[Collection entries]
---

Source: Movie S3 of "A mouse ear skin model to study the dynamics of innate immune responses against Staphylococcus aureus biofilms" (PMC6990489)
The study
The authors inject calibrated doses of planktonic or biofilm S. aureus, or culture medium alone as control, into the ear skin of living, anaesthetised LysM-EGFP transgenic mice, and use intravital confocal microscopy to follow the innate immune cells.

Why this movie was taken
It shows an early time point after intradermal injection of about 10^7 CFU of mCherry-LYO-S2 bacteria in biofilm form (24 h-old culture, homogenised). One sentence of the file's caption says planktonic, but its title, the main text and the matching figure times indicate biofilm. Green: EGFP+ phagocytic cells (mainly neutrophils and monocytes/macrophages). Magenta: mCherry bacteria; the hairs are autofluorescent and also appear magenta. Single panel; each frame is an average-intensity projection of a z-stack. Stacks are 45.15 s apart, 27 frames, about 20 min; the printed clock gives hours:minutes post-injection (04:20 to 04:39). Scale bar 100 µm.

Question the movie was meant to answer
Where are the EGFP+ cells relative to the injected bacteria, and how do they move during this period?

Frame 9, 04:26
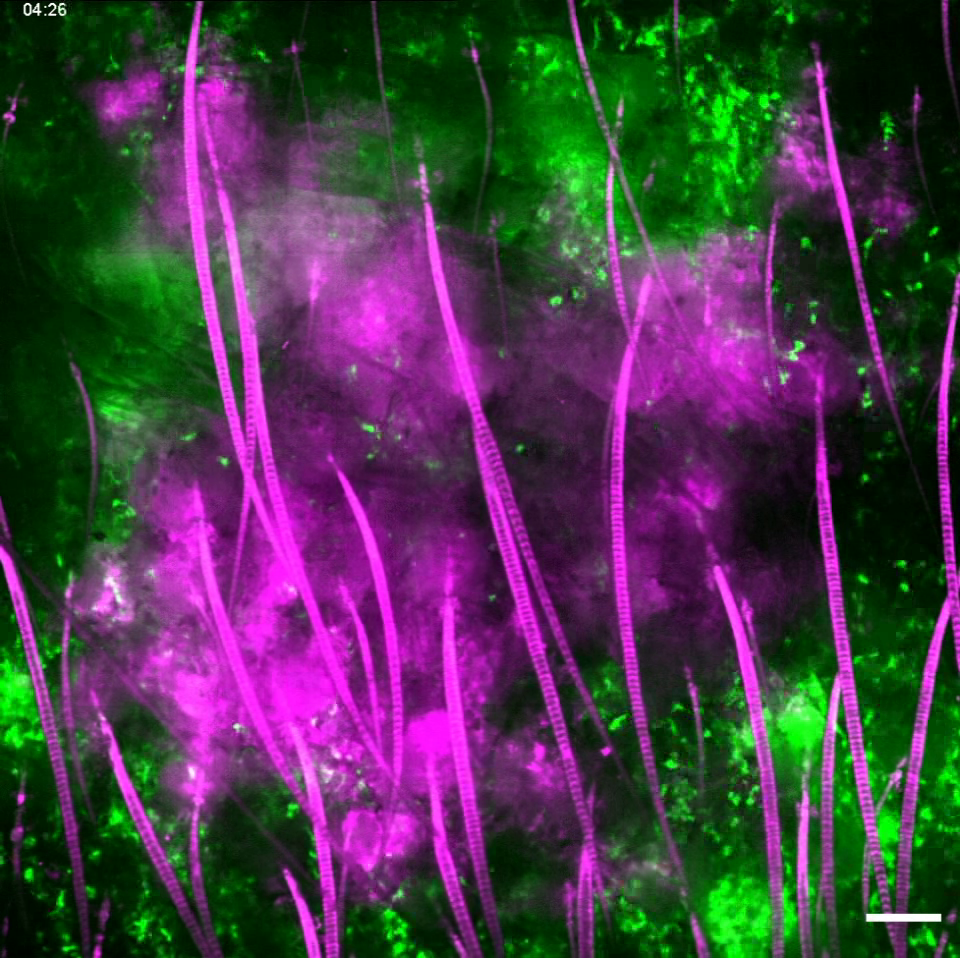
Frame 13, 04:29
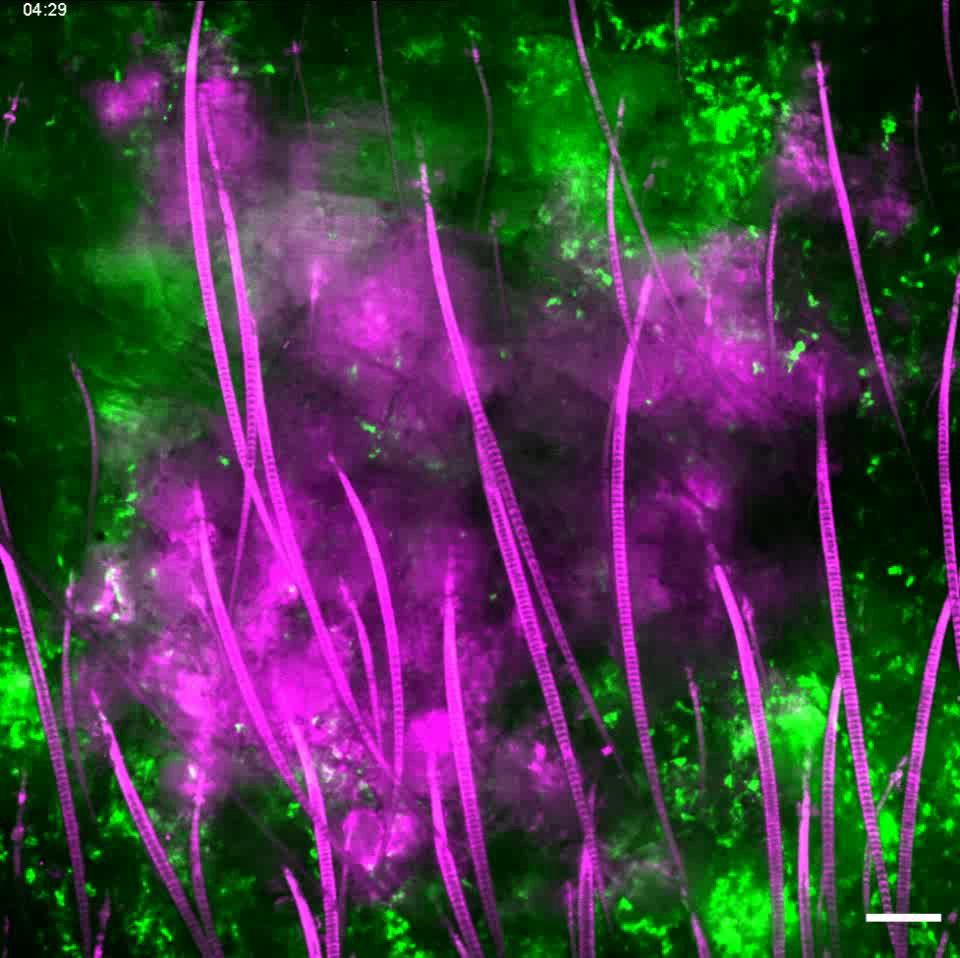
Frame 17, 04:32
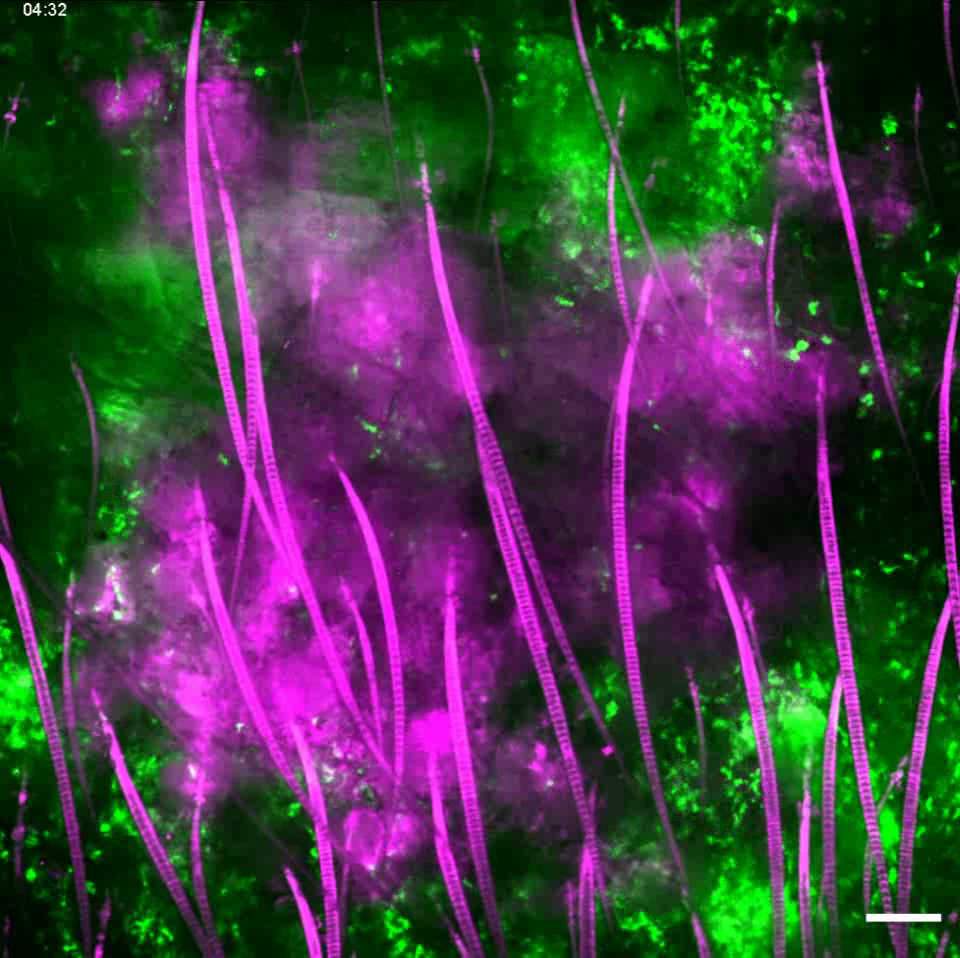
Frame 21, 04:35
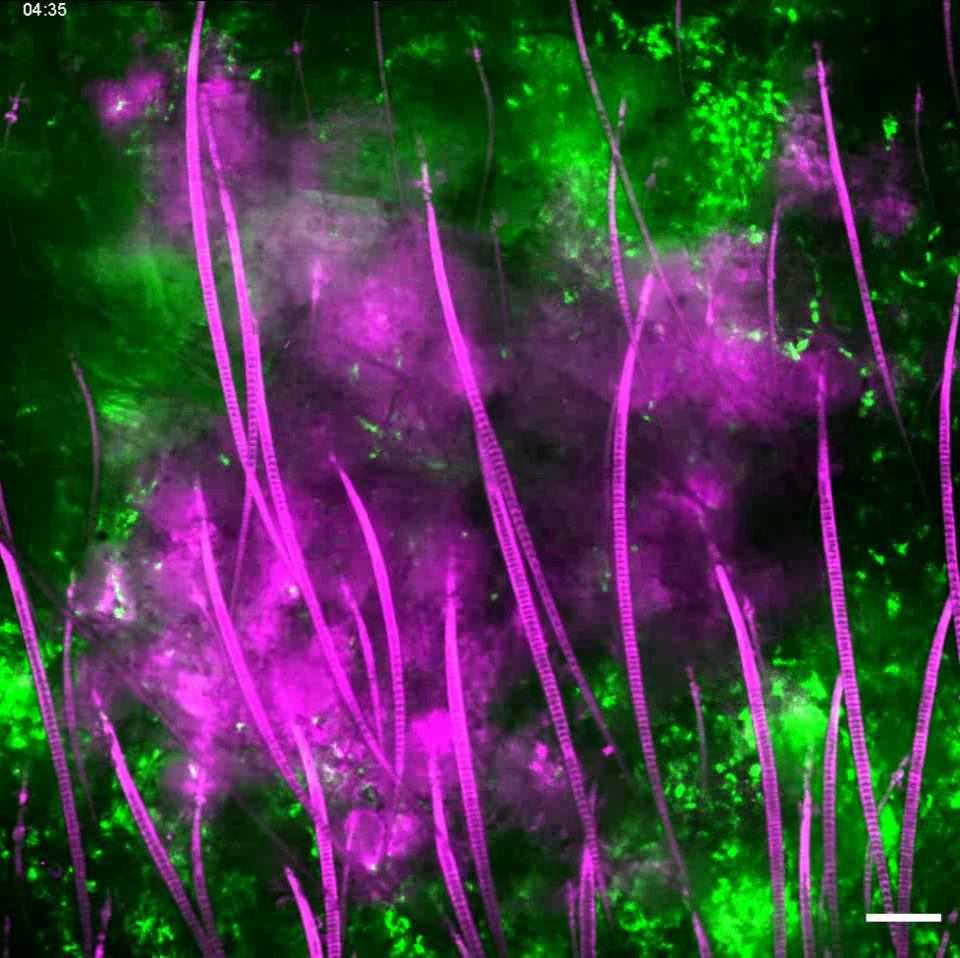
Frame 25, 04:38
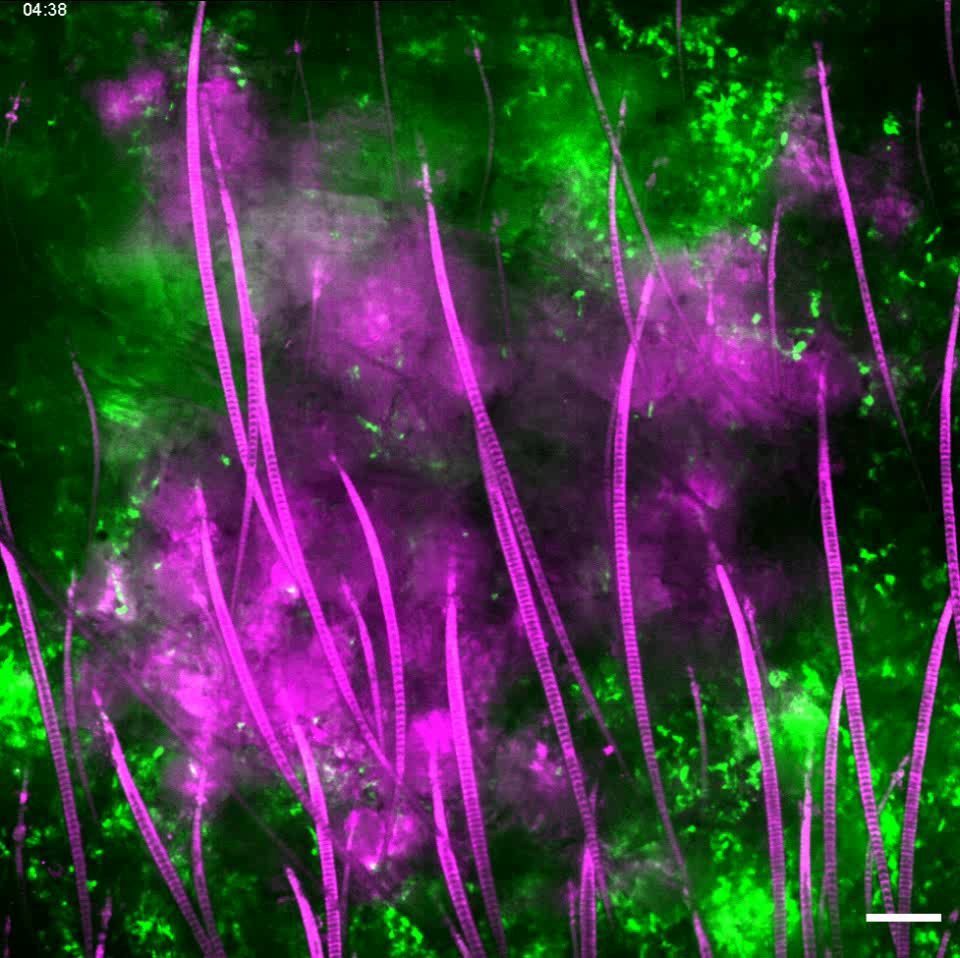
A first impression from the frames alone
A single phagocyte travels about 90 µm over biofilm while most others stay outside. Seen: an EGFP+ body appears near the rim at about 04:25, crosses mCherry-positive tissue at up to about 9 µm/min, turns, stretches into two linked spots, contracts further on and then pauses. The bordering crowd does not follow. Inference: entry may be a minority behaviour, limited by cell state or local gaps in the matrix rather than a uniform barrier. The two-spot phase could be a nucleus squeezing through a pore. Alternatively, the cell crawls in tissue above or below the bacteria, or two cells were linked as one track.

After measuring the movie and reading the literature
One immune cell crosses a biofilm deposit
One green immune cell really does crawl about 95 µm across the image of an injected bacterial biofilm while most cells stay outside it, but the flattened image cannot show that it is inside, it is not the only mover there, and the authors already report that a few cells get in.

The test that matters, depth, cannot be run: each frame averages a z-stack, so a cell within, above or beneath the bacteria looks alike. What follows concerns one track in one biofilm movie.

In mouse ear skin four hours after biofilm-form S. aureus was injected, most green phagocytes sit around the bacterial deposit. The first reader picked out one that does not, and the pixels support this. A body appears close to the right rim at frame 7, is clear from frame 8, moves left and up, bends back to the right near frame 20, stretches into two linked spots at frames 23-24, becomes one body at frame 25 and stops. After drift correction it travels about 95 µm net and about 112 µm of path in 14 minutes, roughly 8 µm/min with brief faster steps. A kymograph shows one continuous streak, and at each two-spot stage the rear dims as the front brightens. Compression and a hair blur frames 8-12, but the motion continues across both compression refreshes.

Several results trim the claim. The cell is not alone: at least three other green bodies move 44-58 µm over the deposit or just inside its rim, although green objects are about three times sparser there than outside. Green signal rises about fourfold along the track, suggesting changing depth or a second cell. There is no convincing red gain beyond bleed-through, though frames 12 and 20-22 lie above its median, and no visible hole in the red, which this projection would probably hide. My automatic tracker kept only a fragment of this cell, so its counts are lower bounds.

The behaviour is ordinary. Tracks as long occur in tissue given medium only, and many occur over planktonic bacteria. EGFP does not mark the nucleus, so the two-spot shape says nothing about a nucleus in a pore. Gaps between aggregates are visible in the inoculum on a filter, but not shown in tissue.

The paper already states that a small number of cells succeeded in infiltrating the biofilm, cites this movie, marks cells inside the deposit in Fig. 3B and Fig. S2C-D, and plots biofilm-contact speeds up to about 12 µm/min. Figs. 1, 2 and S1 add nothing on single cells. The group repeated 'only few cells penetrate' in another strain, and a later study showed that removing a matrix sugar restores neutrophil access.

Verdict: a real track, an untested claim of entry, and a general finding already published. Only the single path is new.

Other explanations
1) The cell crawls in tissue above or below the bacteria (about 0.45; overlaps with the best explanation). For: projection, rising brightness, no clear hole in the red, ordinary speed. Against: nothing in this file excludes contact. 2) Two cells joined as one track (about 0.15). For: two spots at f16, f20 and f23-24, a diffuse green patch already at y about 335, green excess rising fourfold. Against: single-streak kymograph, and at f22-25 the rear zone falls 166, 153, 129, 81 as the front rises 26, 69, 90, 144; similar hand-overs at f16-18 and f19-21. 3) Nucleus squeezing through a matrix pore (about 0.05; untested). For: dumbbell shape for about 2 frames. Against: EGFP is not a nuclear marker, and elongated or two-lobed green bodies are also seen in the planktonic movie. 4) The cell carries eaten bacteria (about 0.1). For: red-over-green gain 0.11-0.14 at f12 and f20-22, above the bleed-through median, and 0.41 at f9. Against: at f13-27 it is -0.05 to 0.14, median about 0.04, within or below bleed-through of green bodies outside the deposit (median 0.078, 10-90% 0.036-0.155); f9 lies beside the hair in compressed frames. 5) Compression or drift artefact (under 0.03): motion far exceeds drift and survives both refreshes.

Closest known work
Nearest: PMC6990489 (source, opened): same event class in this same movie, 'a small number of cells succeeded in infiltrating'; what is left as new is only the description of one path. PMC8435793 (same lab, passages opened): ear skin, strain SH1000; cells arrested at the periphery 'with only few cells capable of penetrating', cells touching biofilm rounder with fewer pseudopods; different strain, no single path in the passages read. PMC7717515 (passages opened): biofilm-coated beads in ear skin; cells stay at the periphery and slow on contact. PMC13556241 (passages opened): intravital foreign-body model; only about 40% of neutrophils enter the wild-type infection core, more without the matrix sugar PNAG, and degrading it restores access; this already makes the kind of test the first reader proposes, with beads and another strain. PMC7593243 (passages opened): implant biofilm; nearby neutrophils faster but meandering; it cites in vitro neutrophil invasion of biofilm, which I did not open.

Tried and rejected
Automatic tracking failed its positive control: it kept only a fragment of the target (f11-16), so counts of movers over the deposit are lower bounds and no ratio between movies is claimed. The longest 'crossing' track (811,313 to 852,362) is on the rim and probably joins cells. A red gain in the cell first looked like ingested bacteria; bleed-through controls and the hair leave no convincing gain, though f12 and f20-22 sit above the median. A red hole as proof of entry was not found, but an average projection would dilute one, so this excludes nothing. Nuclear squeezing: not testable here.

---

WHAT IS BEING ASKED: Go through the entries above and copy each line with "culture" in it.

TASK SOLUTION:
The authors inject calibrated doses of planktonic or biofilm S. aureus, or culture medium alone as control, into the ear skin of living, anaesthetised LysM-EGFP transgenic mice, and use intravital confocal microscopy to follow the innate immune cells.
It shows an early time point after intradermal injection of about 10^7 CFU of mCherry-LYO-S2 bacteria in biofilm form (24 h-old culture, homogenised). One sentence of the file's caption says planktonic, but its title, the main text and the matching figure times indicate biofilm. Green: EGFP+ phagocytic cells (mainly neutrophils and monocytes/macrophages). Magenta: mCherry bacteria; the hairs are autofluorescent and also appear magenta. Single panel; each frame is an average-intensity projection of a z-stack. Stacks are 45.15 s apart, 27 frames, about 20 min; the printed clock gives hours:minutes post-injection (04:20 to 04:39). Scale bar 100 µm.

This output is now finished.